M. Bernard Martel - La CCI de l'Ouest a édité une petite plaquette avant que ne surviennent les inondations de la Somme, et pronostiquait déjà quelques aménagements nécessaires.

M. Pierre Olivier Viac - De son côté, la CCI de Paris a publié un petit fascicule de propositions sur l'environnement afin de prévenir les risques pour les entreprises.

M. Patrice Arnoux - L'idée de départ de ce projet était de recenser et de cartographier toutes les entreprises situées en zone inondable et d'élaborer des plans d'urgence, comme pour les risques technologiques. Par ailleurs, il s'agit également d'améliorer les nombreux outils existants. En effet, face au grand nombre d'intervenants, on ne sait plus à qui s'adresser. Enfin, il s'agit de développer une véritable politique de prévention en envisageant des servitudes sur les zones de rétention des crues. Une maîtrise de l'urbanisation existe déjà pour les installations à risques ; pourquoi ne pas transférer cette idée aux cours d'eau ?

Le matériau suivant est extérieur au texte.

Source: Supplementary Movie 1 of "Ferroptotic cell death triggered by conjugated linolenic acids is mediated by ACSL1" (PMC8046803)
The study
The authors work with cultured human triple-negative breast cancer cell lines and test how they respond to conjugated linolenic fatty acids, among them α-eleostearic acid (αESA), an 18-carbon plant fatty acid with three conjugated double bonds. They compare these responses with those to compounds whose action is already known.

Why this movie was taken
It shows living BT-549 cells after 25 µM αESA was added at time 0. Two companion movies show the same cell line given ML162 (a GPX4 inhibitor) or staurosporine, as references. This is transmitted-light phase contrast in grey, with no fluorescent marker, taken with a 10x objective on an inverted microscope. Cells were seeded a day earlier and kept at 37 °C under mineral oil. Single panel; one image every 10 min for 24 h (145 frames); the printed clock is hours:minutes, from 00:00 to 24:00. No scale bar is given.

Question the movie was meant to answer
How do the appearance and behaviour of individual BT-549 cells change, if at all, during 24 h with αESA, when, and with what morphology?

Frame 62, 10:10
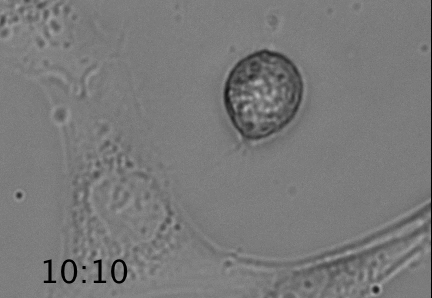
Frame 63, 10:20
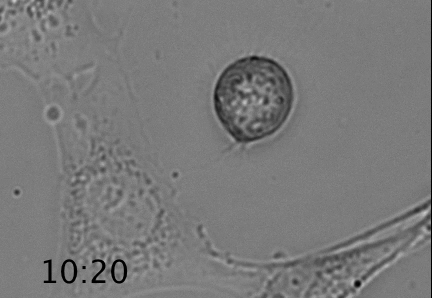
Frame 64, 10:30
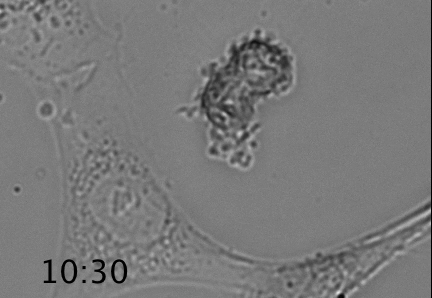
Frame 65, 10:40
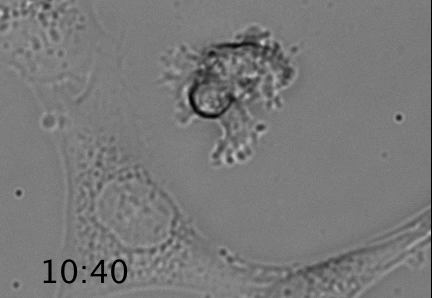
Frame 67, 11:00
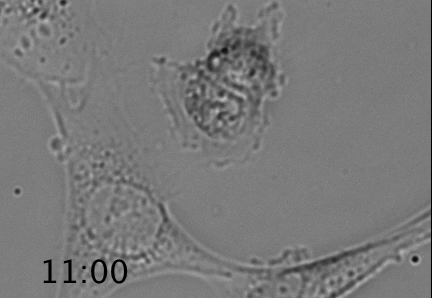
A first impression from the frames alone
The rounded daughter is already larger in outline than its mother was in mitosis, so swelling may start before the balloon. Seen: at 19:50 the central daughter is a smooth, pale, near-circular body whose outline is visibly wider, by roughly a quarter, than the mother's outline at 10:10-10:20. Inference: a daughter should not exceed its mother's mitotic volume nine hours after division, so if the body is near-spherical, water entry began during rounding while the outline was still smooth. Rounding would then be partly osmotic rather than purely contractile. Caveat: a flattened, still-attached cap would also look wider and paler.

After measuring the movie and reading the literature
Rounded dying cell wider than its dividing mother
One of two dying fatty-acid-treated cancer cells had, on rounding, an outline about a fifth wider than its mother's in mitosis, but no height was measured, so a flattened dome explains it as well as swelling, and swelling before rupture is already known for this kind of death.

What is missing comes first: nothing here measures height or volume, and there is no dye, osmoprotectant or untreated control. Whether water entered early is therefore untested.

A breast cancer cell divides at about 10:30, and one daughter dies after 19:20. The first reader noticed that the rounded daughter is wider than her mother was in mitosis. That is real, in one of the two pairs that can be measured. The mother covers 5258-5370 px2; the daughter covers 7580 px2 at 19:50, about 19% wider and 43% larger in area, with repeat frames agreeing within about 2%. The lineage holds by eye. The dying neighbour, from another division, goes the other way: 4040 px2 against about 4697 px2 for its presumed mother, whose outline lies close to the frame edge, and it still balloons ten minutes later. Being larger than one's mother is not needed for ballooning.

Does the excess mean swelling? A sphere of that width would hold 1.7 times the mother's volume. A dome only 0.34-0.41 as high as wide would hold half to two-thirds of it, with no water entry. The daughter is still tethered and cornered, as a partly attached cell would be. Her outline grows from 19:40 to 20:30, running into the balloon, but the only step before the balloon is visible, 6%, is partly shared by the neighbour (4%) while focus drifts.

The references help only in part. One ML162 cell grows 29% in area while smooth and round, fading as it does, before its ghost is clear; a second grows less, after a slight fall. A staurosporine cell shrinks by a third but later regains 15%, and another swells late, so growth of a round outline is not specific.

The stronger idea, that rounding itself is partly osmotic, has published evidence against it: in fibroblasts given RSL3, PEG 8000 blocks calcium entry and death but not rounding.

The source text says only that death is sudden and resembles ML162; Figs 1-2 and the two supplements searched give no size, and Figs 3-9 were not opened. Volume rise before rupture is already reported for ferroptosis. What is left as new is a size reference used once. I judge some early swelling in this cell about as likely as not (45%), and volume above the mother's unlikely (20%). Height or volume imaging from the spread state to 20:30 would decide.

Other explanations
1. Flattened body of ordinary volume up to 19:50. For: tethers, corners, paleness, modest height needed. Against: the outline widens from 19:40 instead of shrinking as rounding completes. About 50%.
2. True swelling past the mother's volume under a smooth outline. For: paleness, ML162 precedent. Against: no height data; left cell does not do it. About 20%.
3. Some swelling in a body that remains flat and below the mother's volume. Fits both the growth and the anchoring; not separable from 1. About 25%.
4. Growth or unequal division alone. A sphere would need about 3.4 times half the mother's volume. Under 5% as sole cause; may contribute.
5. Focus or display. Cannot give 43% given 0.9-2.1% repeatability: under 3% for the main excess; about 30% for the single 19:50 step.
6. Wrong lineage. No swap seen: under 5%.

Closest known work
Nearest opened: PMC8167089. In NIH-3T3, HT-1080 and Mda-157 cells ferroptosis runs through rounding, a single swelling bleb, then breakdown; in NIH-3T3 with RSL3, PEG 8000 blocks calcium fluxes and progression but not rounding. Same sequence; different inducers and lines; speaks against osmotic rounding.
PMC11283900 (review, opened): reports 3-D imaging after RSL3 with a 10-20% volume rise and raised membrane tension, leading to cation flux and rupture. Same idea, with real volumes; the primary paper (Hirata et al. 2023) was not opened.
PMC10987646 (opened): cell swelling comes before NINJ1-dependent rupture.
PMC10657445 (opened): swelling activates NINJ1; ML162 included.
Riegman et al. 2020 was searched for, not found.
Left as new: only the use of the mother's mitotic outline as a size reference, in one αESA-treated cell; not found in one search, and it does not settle volume.

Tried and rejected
Unconstrained contours locked onto the inner body in main frames 122, 123, 126-128 and in ML162 frames 29-33; refitted with larger inner limits. ML162 outlines after frame 25 touch a neighbour and are not relied on; the second ML162 cell (2777, 2716, 2686, 2878, 2950, 3456 px2) first falls slightly and its last value is contact-affected.
Integrated darkness as a mass proxy: daughter about -96,000, mother -161,000 to -174,000; it cannot tell thin from diluted. In the ML162 cell it was not constant (-102,000 rising to -135,000, then -112,000), so my first wording that it 'roughly holds' is withdrawn.
The earlier +67% ML162 figure is narrowed to +29% for the smooth stage.
Staurosporine: 3401 to 2298 px2, then 2699 at 13:30; a second cell swells late by eye, so it is not a clean negative.
Absolute sizes not compared between movies, since scaling may differ.

M. Pierre Olivier Viac - Les conseillers environnement des CCI font aujourd'hui de la prévention auprès des entreprises installées sur des zones inondables afin de les conseiller pour le jour où elles seront inondées.

M. le Président - Avez-vous dressé un inventaire de l'ensemble des zones à risque dans toute la France ? En fait, j'ai l'impression que, au cours des décennies récentes, pour des raisons de prix du terrain, on a créé beaucoup de zones d'activité sur des terrains restés sans acheteurs parce qu'inondables.

M. Patrice Arnoux - En effet, la plupart du temps, les zones industrielles se sont installées en bordure des cours d'eau et les collectivités locales ont incité les industriels à venir construire là. Le risque est aujourd'hui maximum pour l'industriel car on l'a incité à venir s'installer, mais on peut lui demander demain de partir.

M. le Président - Avez-vous chiffré cette vulnérabilité ?

M. Patrice Arnoux - Il faudrait effectuer un recensement auprès de toutes les CCI du territoire.

M. François Gerbaud - Si nous faisions aujourd'hui un inventaire, celui-ci serait fiable car il ferait apparaître de nouveaux risques compte tenu des pluies récentes.

M. Bernard Martel - En fait, on décidait à l'époque d'installer les entreprises le long des canaux car elles étaient approvisionnées par bateau.

M. Michel Souplet - L'Oise a débordé deux fois de suite dans les années 1990. Nous avons donc construit les zones industrielles 80 centimètres plus haut afin d'avoir une certaine sécurité. Nous n'avons pas de raison d'arrêter une zone industrielle quand cela joue sur si peu. On peut sauver ces usines.

M. le Président - Je vous remercie de votre présence aujourd'hui. Vous pourrez porter témoignage à l'extérieur du travail que mène le Sénat. Vous serez bien évidemment destinataires du rapport.